Link to dataset: https://gml.noaa.gov/ccgg/trends/ though mine only goes up to September 2023
Any uncertainty that is negative is changed to an uncertainty of 0.1
import numpy as np
import matplotlib.pyplot as plt
from numpy import cos, sqrt, exp, sin, pi, array
from matplotlib import cm
data=np.loadtxt('co2_data.txt', skiprows=2)
from scipy.optimize import curve_fit
def linfit(x, p0, p1):
return (p0*x)+p1
def quadfit(x, p0, p1, p2):
return p0*(x**2)+(p1*x)+p2
x=data[:,2]
t=array([i-x[0] for i in x])
y=data[:,3]
yerr=data[:,7]
for i in range(len(yerr)):
if yerr[i]<0:
yerr[i]=.1
guesses = (1.5, 310)
(p0, p1), cc = curve_fit(linfit, t, y, p0 = guesses, sigma = yerr)
(up0, up1) = np.sqrt(np.diag(cc))
print(f'p0 = {p0:.4} +/- {up0:.4f} ppm/year')
print(f'p1 = {p1:.4f} +/- {up1:.4f} ppm')
xm = np.linspace(t[0], t[-1], 201)
ym1 = linfit(xm, p0, p1)
yfit1=linfit(t, p0, p1)
n = len(t)
p=2
rcsq = sum(((y - yfit1)/yerr)**2)/(n-p)
print(f'Reduced chisquared for linear fit = {rcsq:.5f}')

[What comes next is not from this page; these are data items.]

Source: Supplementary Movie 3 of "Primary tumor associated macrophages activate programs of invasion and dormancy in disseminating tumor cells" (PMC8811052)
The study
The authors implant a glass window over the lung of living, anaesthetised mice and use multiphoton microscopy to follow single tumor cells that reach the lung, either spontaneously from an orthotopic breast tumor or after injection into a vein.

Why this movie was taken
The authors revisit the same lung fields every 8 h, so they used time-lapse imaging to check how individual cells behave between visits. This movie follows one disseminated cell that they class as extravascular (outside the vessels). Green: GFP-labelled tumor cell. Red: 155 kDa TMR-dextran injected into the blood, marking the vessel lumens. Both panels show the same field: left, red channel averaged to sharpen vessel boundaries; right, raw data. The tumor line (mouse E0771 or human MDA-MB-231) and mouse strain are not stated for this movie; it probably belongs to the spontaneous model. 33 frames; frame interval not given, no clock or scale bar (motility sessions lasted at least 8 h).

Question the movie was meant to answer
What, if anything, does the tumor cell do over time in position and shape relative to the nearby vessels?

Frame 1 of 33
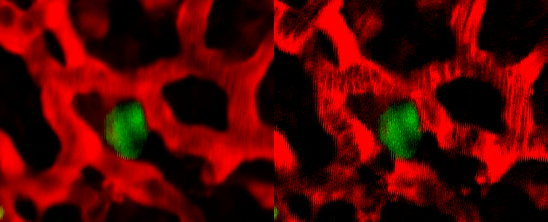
The lung's alveolar capillaries form a dense mesh around air spaces, where only a thin endothelium, basement membrane and epithelium separate blood from air. The 155 kDa dextran is large enough to stay mostly in plasma, so it outlines the lumens, while the dark islands between them are alveoli and their thin walls. Fine streaks within the vessels in the raw panel probably come from blood cells, which exclude dextran, passing during the scan, so this bed appears perfused.

The GFP-labelled tumor cell has arrived through this circulation and, by the authors' classification, has crossed the endothelium. It now sits in a gap of the mesh with capillaries close on several sides, as expected where tissue space is so scarce. Its body is compact and ovoid, wider than the adjoining capillary segments, with no long protrusion; GFP is uneven, perhaps because of the nucleus or cell thickness. Slight dextran overlap along one flank probably reflects a vessel above or below, since a single plane cannot exclude contact with a lumen.

The movie asks whether such a cell stays put, changes shape, migrates along vessels or re-enters one. This frame gives its starting position and shape, but cannot show whether it is motile, dormant or dying.

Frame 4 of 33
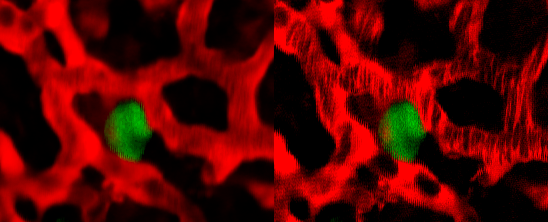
The tumor cell holds its place in the same gap between capillaries. Its outline stays compact, with no long process and no displacement along a vessel. The only hint of shape change is a small blunt bulge on the flank facing the neighbouring dark space, faint in the third frame and clearer now. This could be a slight cortical protrusion or a small shift of the imaging plane, so it needs to persist to count.

GFP halves in the second frame and then returns, together with the dextran in the capillary just above the cell. Breathing or focus drift is likelier than loss of protein or membrane rupture.

Raw dextran streaks differ from frame to frame in most capillary segments, which supports continuing blood flow. Not everything moves with it: a rounded dextran-excluding body, over half the tumor cell's width, stays against the vessel side of the cell's lower border, probably a leukocyte held in the lumen. A small GFP-positive body at the field's corner, perhaps another tumor cell or an autofluorescent leukocyte, leaves by the fourth frame while the vessels stay in register. The averaged vessels are identical throughout, so they serve only as a fixed map.

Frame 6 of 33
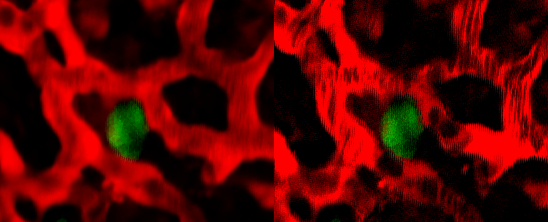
Blood flow beside the tumor cell is intermittent from one capillary segment to the next. By the sixth frame, the segment bordering the neighbouring alveolus has lost its streaks and filled with uniform dextran, while two rounded, dextran-excluding bodies sit at its end nearest the tumor cell. These are probably leukocytes: in the lung, neutrophils are often wider than capillary segments and pause as they squeeze through, leaving plasma with few moving red cells. The vessel on the tumor cell's other side showed a similar dark body in bright plasma in the fourth frame, which has since gone as streaks returned, so such pauses can clear. Other segments still streak, consistent with flow rerouting through the mesh.

The tumor cell stays in its gap, apparently undisturbed by these changes. Its blunt bulge flattens over the two frames, so it was either a brief cortical protrusion or a plane shift, not the start of migration. GFP dims again, unevenly, which fits a focus change.

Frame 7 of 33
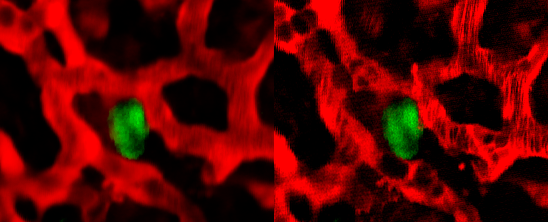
The pause in the segment bordering the neighbouring alveolus was temporary. The two dextran-excluding bodies have left its end nearest the tumor cell, and streaks have returned where the lumen held uniform plasma, so red cells are probably moving through it again. Smaller rounded shadows remain farther along, and a new dark-centred body appears in the segment on the opposite side of the tumor cell's gap. This fits blood cells, probably leukocytes among them, stopping briefly at changing points in the mesh, though single frames cannot show whether any one body moved between sites.

The tumor cell keeps its place through this clearing, as expected if it lies outside the lumen and is not pushed by flow. Its outline looks slightly narrower, with a slight bump against the reopened capillary, but this is within earlier frame-to-frame variation. GFP recovers its brightness, supporting focus as the cause of the dimming. The dim patch inside the cell persists, so it is probably a real feature such as the nucleus.

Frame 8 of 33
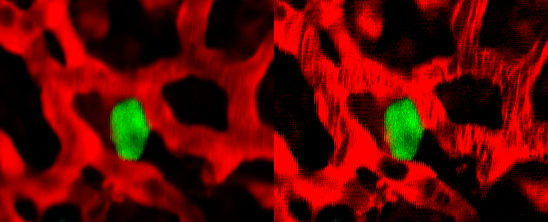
Blood moves more freely through most of the mesh around the tumor cell. The dark-centred body in the segment across the gap has gone, and the rounded shadows along the alveolus-bordering segment have given way to dense streaks, so these too were brief pauses rather than lasting plugs. The stretch of capillary diagonally below the gap instead holds smooth, bright dextran, probably plasma with few red cells, so flow still seems to be shared unevenly. The exception is the dextran-excluding body just beneath the tumor cell, which has been there since the start and stands out sharply against plasma. It is probably a leukocyte held in the lumen.

Dextran brightens across the whole bed while the alveolar spaces stay dark, giving no sign of leak. GFP brightens too, so a better focus is likelier than a vascular change.

The tumor cell keeps its position and ovoid form, and its dim patch persists. The slight bump against the reopened capillary has flattened, so it was not a sustained protrusion. Dextran overlap again shows on the opposite flank, which fits a vessel above or below better than dextran uptake or entry into a lumen.

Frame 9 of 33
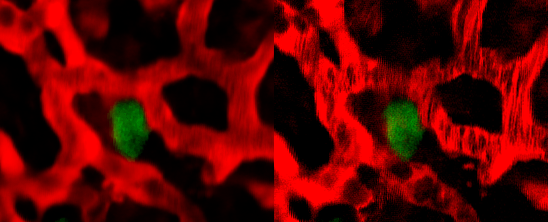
The tumor cell stays anchored in its gap while blood cells again redistribute around it. The vessel left of the gap and the junction below it now contain more rounded dextran-excluding shadows than a frame ago, probably leukocytes or clustered red cells slowing there, although a shifted plane could also expose different parts of the lumen. The body directly beneath the tumor cell is not one of the newcomers: it has been there since the start and only now begins to slide along the cell's lower border. The segment bordering the neighbouring alveolus keeps its streaks, so flow probably continues there.

The tumor cell's GFP dims by half, and the capillary just above it dims too, while the rest of the bed hardly changes. This local loss of both labels points to a focus change rather than GFP leaking from a dying cell. The faint dextran signal spreads more diffusely over the cell, as expected if a deeper or shallower vessel contributes, and it does not show uptake.

The cell's lower end looks more tapered, with a small corner toward the dark space beside it. With focus changing, this is not yet evidence of protrusion, and the cell body has not advanced.

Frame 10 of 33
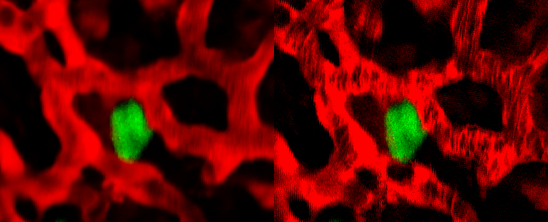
The tumor cell stays lodged in its gap, and its apparent thinning reverses. GFP and the dextran in the capillary above it recover together, which supports a focus change rather than cell damage in the previous frame. The lower end is blunter again, so its taper was not lasting remodelling. The small corner where the flank meets the dark space beside the reopened capillary persists and looks sharper. It may be a short cortical protrusion or the cell moulding to the tissue edge, but it has not lengthened into a process or drawn the body forward.

In the vessels, the rounded shadows left of and below the gap have partly given way to bright plasma and streaks, as expected of passing blood cells. The dextran-excluding body just beneath the tumor cell is better defined and has slid a little farther along the cell's lower border. It has been there since the start of the movie while red cells streamed past in neighbouring segments, so it is a slow or held cell, probably a leukocyte. Contact with the vessel wall near the tumor cell cannot be judged.

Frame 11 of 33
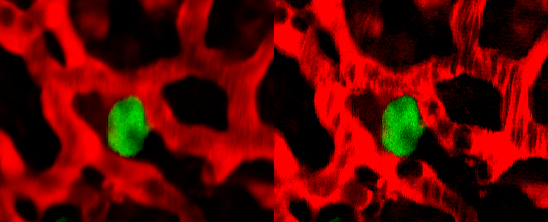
The capillary bordering the neighbouring alveolus is congested again. Dextran-excluding rounded bodies now line up at its end nearest the tumor cell, and the streaked lumen beyond them has filled with smooth, bright plasma. This repeats the pattern of the sixth frame, which suggests a recurrent pinch point where leukocytes, probably neutrophils, squeeze through and hold back red cells. In mouse lung, capillaries are narrower than 5 µm and neutrophils must deform to pass (PMC12126238). The segment on the alveolus's far side keeps its long streaks, so blood probably still bypasses the partial block.

The body just beneath the tumor cell makes its largest step so far, about a third of its own width along the cell's lower border, and is rounder. After ten frames almost in place it is coming loose, which suits a leukocyte held and then released.

The tumor cell is a smoother oval. Its flank corner stays at the same tissue edge without lengthening, so moulding is likelier than a growing protrusion. The cell sits marginally higher, but the surrounding vessels shift by a similar amount, so tissue motion explains this at least as well as crawling. Its dim patch, possibly the nucleus, is sharper toward the lower flank.

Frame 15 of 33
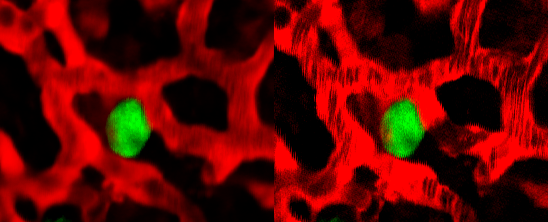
The capillary bordering the neighbouring alveolus clears and then blocks again. Its rounded bodies are gone by the twelfth frame and streaks fill the lumen through the fourteenth. In the current frame an elongated dextran-excluding mass spans the segment, with smooth, bright plasma at both ends. This third blockage at one site strengthens the case for a local narrowing. The mass could be one leukocyte stretched to fit the lumen or several cells in file. Streaks persist on the alveolus's far side, so blood probably still bypasses it.

The body beneath the tumor cell is gone by the twelfth frame, and smooth plasma fills its place. Having stayed through the first eleven frames and crept away over the last few, it was retained for a time and then released, as a leukocyte might be, and was not a fixed part of the vessel.

The tumor cell remains an oval in its gap throughout. Its slight upward shift has reversed, which favours tissue motion over crawling. The small corner where its flank meets the capillary edge stays at the same site, more consistent with moulding against fixed tissue than protrusion. GFP dims and recovers, and the internal dim patch fades in parallel with these changes, so its identity as the nucleus is less certain.

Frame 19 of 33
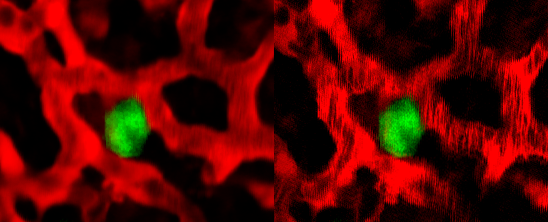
The third blockage beside the neighbouring alveolus breaks up in stages. In the sixteenth frame the elongated mass has been replaced by a smaller dextran-excluding body within the segment, while plasma on the tumor cell's side is still smooth. By the seventeenth, streaks have returned there, and they persist through the current frame. This fits a leukocyte, or a short file of cells, moving on and letting red cells re-enter. Repeated clearing suggests a narrow passage rather than a clot.

The capillary junction just beneath the tumor cell behaves differently, staying rich in smooth plasma throughout. Few red cells probably enter it, through uneven sharing at branch points or slow flow; whether the tumor cell contributes by pressing on the vessel cannot be told.

The tumor cell still sits in its gap. Its flank corner sharpens, then softens, without extending, and its slight sideways shift now coincides with blurred vessel edges, so tissue motion is likelier than crawling. A faint dextran streak in the alveolar space lasts one frame, giving no evidence of leak.

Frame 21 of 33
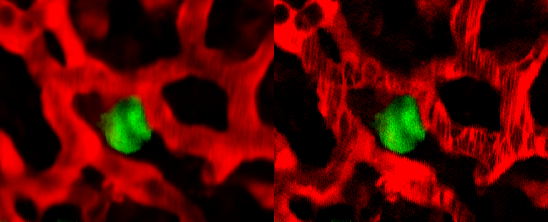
The tumor cell now makes its clearest shape change so far. By the twentieth frame a broad wedge of GFP-filled cell body points into the dim tissue pocket between it and the neighbouring capillary, while its opposite flank stays against the alveolus-side vessel; the cell's length-to-width ratio drops from about 1.35 to 1.2 in one frame. In the current frame the bulge remains but is shorter, with a fainter, ragged edge. The pocket's vessel borders barely move, so sideways tissue motion alone does not explain it. Actin-driven protrusion or pressure-driven blebbing is plausible. However, GFP inside the cell also redistributes, with a dim band now running down its middle, so a tilt or changed plane remains possible. The faint GFP patch at the field's lower edge, present on and off since the early frames, is no brighter than before and gives no separate sign of a plane shift. The cell body has not clearly advanced.

The bordering capillary fills with smooth plasma around an elongated dextran-excluding body, then dims as streaks and cell outlines return. Beside the neighbouring alveolus, streaks give way to closely packed, rounded outlines, probably blood cells moving slowly enough to be resolved.

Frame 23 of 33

/usr/local/lib/python3.10/dist-packages/scipy/optimize/_minpack_py.py:968: RuntimeWarning: divide by zero encountered in divide
transform = 1.0 / sigma
<ipython-input-44-c1614db438c8>:9: OptimizeWarning: Covariance of the parameters could not be estimated
(p0, p1), cc = curve_fit(linfit, t, y, p0 = guesses, sigma = yerr)
<ipython-input-44-c1614db438c8>:18: RuntimeWarning: divide by zero encountered in divide
rcsq = sum(((y - yfit1)/yerr)**2)/(n-p)
p0 = 1.5 +/- inf ppm/year
p1 = 310.0000 +/- inf ppm
Reduced chisquared for linear fit = inf
The only thing I could think to do was change my guesses for the fit but considering that a linear fit is pretty bad to begin with, I don’t think it’s possible to fix the errors. But I also don’t want to rule out that the errors are simply errors and can’t be fixed. Are the errors a feature of this fit or a code/fit error?